Another point of discussion is in understanding the difference between the average primary adherence of 91.7% and the maximum of 98.5%. There might be several reasonable explanations. 1) Provider confidence makes a difference. When physicians have familiarity with the InstyMeds automated dispenser, they can more persuasively convince their patients to obtain their medications. 2) Long-term presence in a community. As patients have multiple exposures to the concept of automated dispensing, they become more familiar and comfortable with the device. In patient polling, 97.9% of a sample of 6,449 respondents said they would use the dispenser again. A total of 95.0% of the respondents rated their overall experience as high. Having positive experiences with the technology means long-term adoption and higher rates of primary adherence.
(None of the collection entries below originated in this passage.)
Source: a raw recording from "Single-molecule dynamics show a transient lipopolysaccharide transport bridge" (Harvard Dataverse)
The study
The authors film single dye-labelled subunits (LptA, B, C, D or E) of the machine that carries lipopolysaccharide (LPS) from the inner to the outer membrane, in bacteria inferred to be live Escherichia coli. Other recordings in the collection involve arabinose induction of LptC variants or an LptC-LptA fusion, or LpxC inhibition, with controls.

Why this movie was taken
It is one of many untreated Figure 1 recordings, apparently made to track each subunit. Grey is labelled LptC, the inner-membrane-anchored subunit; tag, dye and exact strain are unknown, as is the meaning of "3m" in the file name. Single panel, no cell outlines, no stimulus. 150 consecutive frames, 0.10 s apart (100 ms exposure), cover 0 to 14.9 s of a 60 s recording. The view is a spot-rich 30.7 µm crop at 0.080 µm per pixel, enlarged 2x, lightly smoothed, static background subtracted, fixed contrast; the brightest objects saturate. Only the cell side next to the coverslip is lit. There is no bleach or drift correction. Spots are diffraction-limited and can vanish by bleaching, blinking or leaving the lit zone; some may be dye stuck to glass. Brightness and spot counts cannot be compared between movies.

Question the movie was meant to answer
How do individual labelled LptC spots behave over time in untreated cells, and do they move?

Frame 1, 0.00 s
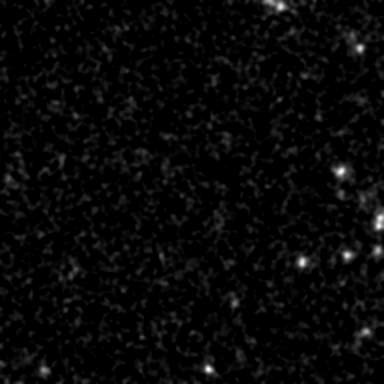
LptC is one link in the machine that moves LPS from where it is made, the inner membrane, to the cell surface. In E. coli, other work shows that the ATPase LptB powers LptF and LptG to pull LPS out of the inner membrane. LptC, anchored there by a single helix, receives it on its periplasmic domain and passes it to LptA, which forms a bridge to the LptD-LptE translocon in the outer membrane (PMC7237710). Motion can therefore report assembly: LptC outside a bridge should be able to diffuse in the fluid inner membrane, whereas LptC joined through LptA to LptD should be held nearly still, because outer-membrane proteins move very little; another inner-membrane protein, TolA, does lose its mobility when bridged to the outer membrane (PMC5852019). The recording tests which behaviour labelled LptC shows without any treatment.

At this moment roughly a dozen LptC spots stand out, sparse enough that most could be followed individually. Most are compact, which excludes only fast motion: diffusion at about 0.1 µm²/s would carry LptC roughly 0.2 µm in the 100 ms exposure, less than the width of a spot, while a much faster molecule would smear into the background and be missed. The close pair and the brightest spots may hold more than one dye. Without cell outlines, I cannot assign spots to cells or exclude dye on glass, and one frame cannot separate bridged from freely diffusing LptC.

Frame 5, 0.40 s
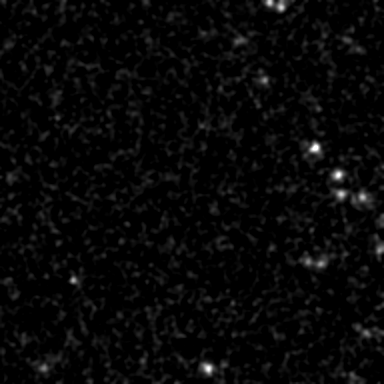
In these untreated cells, labelled LptC already shows differing behaviour. The bright spot near the lower edge stays within about 0.1 µm throughout, and several others also hold their places. Free diffusion at roughly 0.1 µm²/s, plausible for an inner-membrane protein, would give a typical displacement of about 0.4 µm in this time. The holding spots therefore fit LptC tethered in a bridge, though dye on glass would look the same. The upper bright spot in the crowded group shifts about 0.3 µm, perhaps from slow motion.

Other spots appear or vanish. One appears abruptly by 0.20 s beside that group and then barely moves, as if LptC slowed or its dye came out of a dark state. Another spot lower down creeps, disappears at 0.30 s, and is followed by two dim spots nearby. I cannot link these confidently: fast motion, blinking or a neighbour's arrival could each explain them. Disappearance alone does not show a bridge coming apart.

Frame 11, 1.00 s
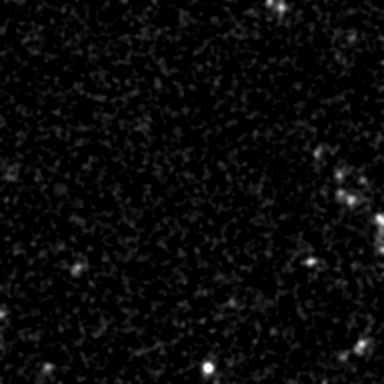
Labelled LptC continues to show two behaviours, and the contrast is now stronger. Near the lower edge, LptC has stayed within about 0.1 µm for a full second, when free diffusion at 0.1 µm²/s would typically have carried it about 0.6 µm. Two spots in the crowded group also hold their places, including the bright one that shifted earlier. This favours tethering, perhaps through LptA to LptD, although dye on glass still fits.

Elsewhere LptC appears mobile. The dim pair below that group draws together from about 1 µm apart, overlaps by 0.70 s and leaves one compact spot by 0.90 s. Inner-membrane diffusion could bring two molecules within optical resolution before one bleaches; overlap does not show binding.

The spot that appeared beside the group at 0.20 s stays in place while it dims and is lost by 0.80 s; a weak spot is then seen about 0.5 µm away. Several dyes bleaching, motion blur or movement out of the lit zone could explain this gradual loss, so it is not evidence of bridge release.

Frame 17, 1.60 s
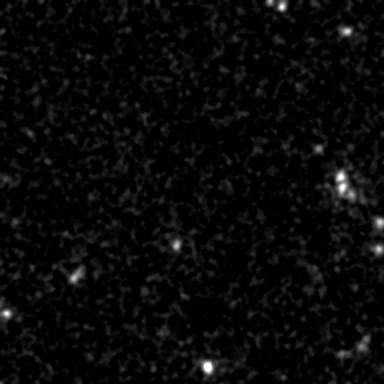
LptC in these untreated cells now shows a third, intermediate behaviour: slow wandering, between held and fast. Within the crowded group, one LptC spot stays put while the one below ends about 0.5 µm nearer to it over 0.6 s. Its approach is uneven, with a step of about 0.3 µm at 1.30 s and a step back at 1.40 s, as undirected diffusion in a confined patch would give, though an arriving neighbour could shift the apparent centre. The lower-edge spot still holds, so the whole field is not drifting.

The compact spot left by the earlier merging pair spreads into two lobes at 1.10 s, so both dyes may have survived the overlap. It then shifts about 0.7 µm in all, fades and is lost by 1.50 s, as bleaching or faster motion would produce.

Near the middle, a labelled LptC emerges dimly by 1.30 s and becomes compact at 1.50 s, having moved about half a micrometre in all by 1.60 s, in steps of about 0.1-0.2 µm. That suits slow diffusion; it probably slowed or entered the lit zone, and nothing yet shows it being captured by a bridge.

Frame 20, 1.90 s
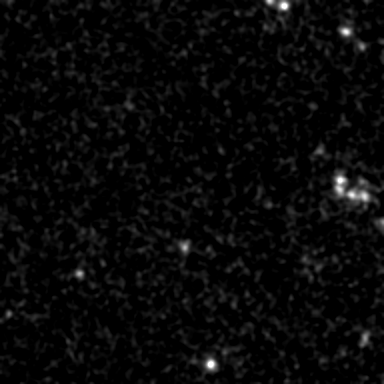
LptC near the lower edge, the best candidate for tethering so far, now shows that holding still can end. It spreads into two lobes about 0.6 µm apart at 1.70 and 1.80 s, then is compact again about 0.3 µm from its old position. An upper-right spot stays within about 0.2 µm, so the field did not drift. This weakens one dye stuck to glass, but a second LptC arriving, hopping of one molecule or a small cell movement could each explain it; bridge release is not shown.

In the crowded group, four LptC spots can now be resolved. The farthest brightens nearly in place from 1.70 s, at a position where LptC was already seen on and off during the first 1.4 s, so LptC slowing, entering the lit zone or recovering from a dark state could each explain it. The upper one, steady before, shifts about 0.3 µm.

Mid-field LptC moves about 0.4 µm in the first 0.1 s, then slows, as irregular diffusive steps would. One spot at the crop edge vanishes between frames, by bleaching, blinking or leaving view.

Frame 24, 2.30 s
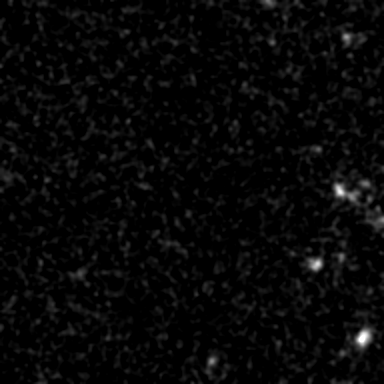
Labelled LptC again combines holding with movement, but a spot's brightness is proving a poor guide to one molecule's state. Near the lower edge, LptC holds within about 0.1 µm until 2.20 s, then drops abruptly to a dim spot about 0.1 µm away. This fits one of several dyes bleaching, which suits the earlier idea of a second LptC arriving, although blinking or a tilt out of the lit zone would look similar.

At the lower right, LptC brightens strongly while staying within about 0.3 µm, as if more labelled molecules arrived or the membrane came closer to the glass.

At mid-right, where the merging pair was lost earlier, two LptC spots emerge. One blurs at 2.20 s and is compact again about 0.4 µm away, consistent with a burst of diffusion; the other shifts about 0.4 µm toward it while fading. LptC returning to the same small area suggests one cell there, holding several molecules.

In the crowded group, the upper spot merges with its neighbour and the combined spot then dims. The upper-right spot, steady until 2.00 s, shifts about 0.5 µm, so its earlier stillness did not prove lasting tethering.

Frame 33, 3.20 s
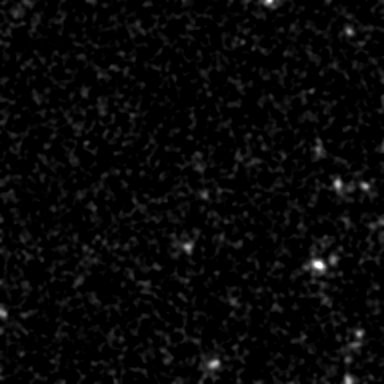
LptC now gives its clearest case of staying put while its signal changes. In the spot above the lower-right pair, the labelled LptC brightens and becomes compact by 2.40 s, is brightest at about 2.60 s, then dims, yet moves only about 0.2 µm in 0.9 s. Free diffusion at 0.1 µm²/s would typically cover about 0.6 µm, so tethering fits. The brightening could mean slowing, another molecule arriving or the membrane nearing the glass. Dim LptC appears about 1 µm to one side by 2.80 s and to the other by 3.20 s, perhaps one mobile molecule passing, but I cannot link them.

At the lower right, the bright LptC spot resolves into two by 2.60 s, which then dim and separate slightly. This supports several molecules sharing the spot, without showing that they were bound.

Lower-edge LptC nearly vanishes, then brightens again within about 0.3 µm, so bleaching alone, suggested earlier, no longer suffices; blinking, tilt or replacement by another molecule remain possible.

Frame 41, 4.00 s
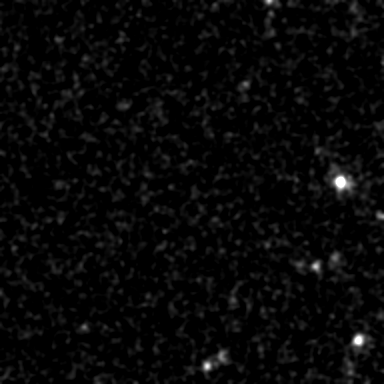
LptC here holds still while its signal rises, showing again that position and brightness are separate readouts. The right-hand spot brightens sharply between 3.30 and 3.50 s, just after a neighbour about 2 µm away disappears, and then stays within about 0.1 µm to 4.00 s. Free diffusion at 0.1 µm²/s would typically cover about 0.4 µm, so tethering fits. That neighbour is an unlikely source, because diffusion at this rate covers only about 0.3 µm in the 0.2-0.3 s available; a dark dye recovering, a nearer molecule slowing or the membrane nearing the glass are easier explanations.

Lower-edge LptC blurs at 3.70 s, then resolves into two spots whose separation grows from roughly 0.7 to 1.4 µm. This supports at least two mobile molecules, making one hopping LptC less likely here.

In the pair above the lower-right spots, the brighter LptC dims while its neighbour brightens, so they match by 3.40 s; both drop at 3.50 s, as bleaching, blinking or motion within the exposure could produce. The neighbour stays bright to 3.70 s and is still visible at 4.00 s, dimmer, after wandering by about half a micrometre, weakening my suggestion of a molecule merely passing. The lower-right pair blurs and becomes one bright spot, showing overlap but not binding.

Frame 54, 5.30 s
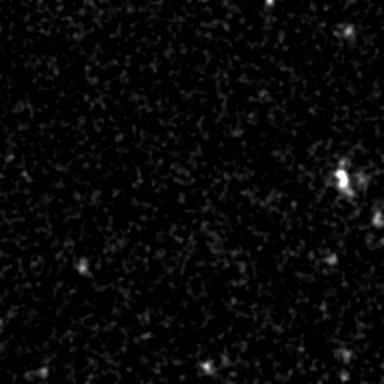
Labelled LptC near the lower edge now holds longer than at any time since its pair separated, staying within about 0.1 µm for 1.3 s while its partner fades. Free diffusion at 0.1 µm²/s would typically cover about 0.7 µm, so my reading of two mobile molecules now fits only their separation. The remaining LptC may have been tethered, perhaps in a bridge, though sticking to glass would look alike.

In the mid-right pair, the gap narrows to about 1.4 µm, then one spot disappears between 4.30 and 4.40 s without the two merging, while the other keeps its brightness. Bleaching, blinking or rapid departure of one molecule fits better than joining. The survivor wanders within about 0.4 µm until 5.10 s, flickers out and returns nearby, so it is either loosely held or diffusing in a small area.

The brightest spot elongates and changes shape around a nearly fixed centre, with dim neighbours appearing by 4.90 s, so several LptC molecules probably move within a small area.

Lower-right LptC loses most of its signal within 0.2 s, through bleaching or rapid dispersal. At the left, LptC emerges and shifts about 0.9 µm in 0.4 s, consistent with diffusion.

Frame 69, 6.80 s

Practitioners seeking to improve the primary medication adherence of their patients, until recently, had to either build an on-site pharmacy or absorb numerous back-end obligations of physician dispensing. These include inventory management, billing, regulatory reporting, purchasing repackaged wholesale medicine, labeling, and dispensing. InstyMeds is a unique solution as it automates these many obligations for the provider, while maintaining a high rate of adherence. This study found that InstyMeds’ ED installations have an average primary adherence rate of 91.7% with an upper level at 98.5%. Improved adherence over the national rate should lead to better patient outcomes, fewer return visits, and lower healthcare costs. Future research could seek to elucidate what factors enable some installations to have almost complete primary adherence with their InstyMeds dispensers.
The author thanks Brad Schraut for the tremendous support and the time taken to discuss the scale and scope of medication nonadherence. The author thanks Pratik Khetiya for helping to de-identify patient and customer data and for verifying the validity of database queries.
The author reports no conflicts of interest in this work.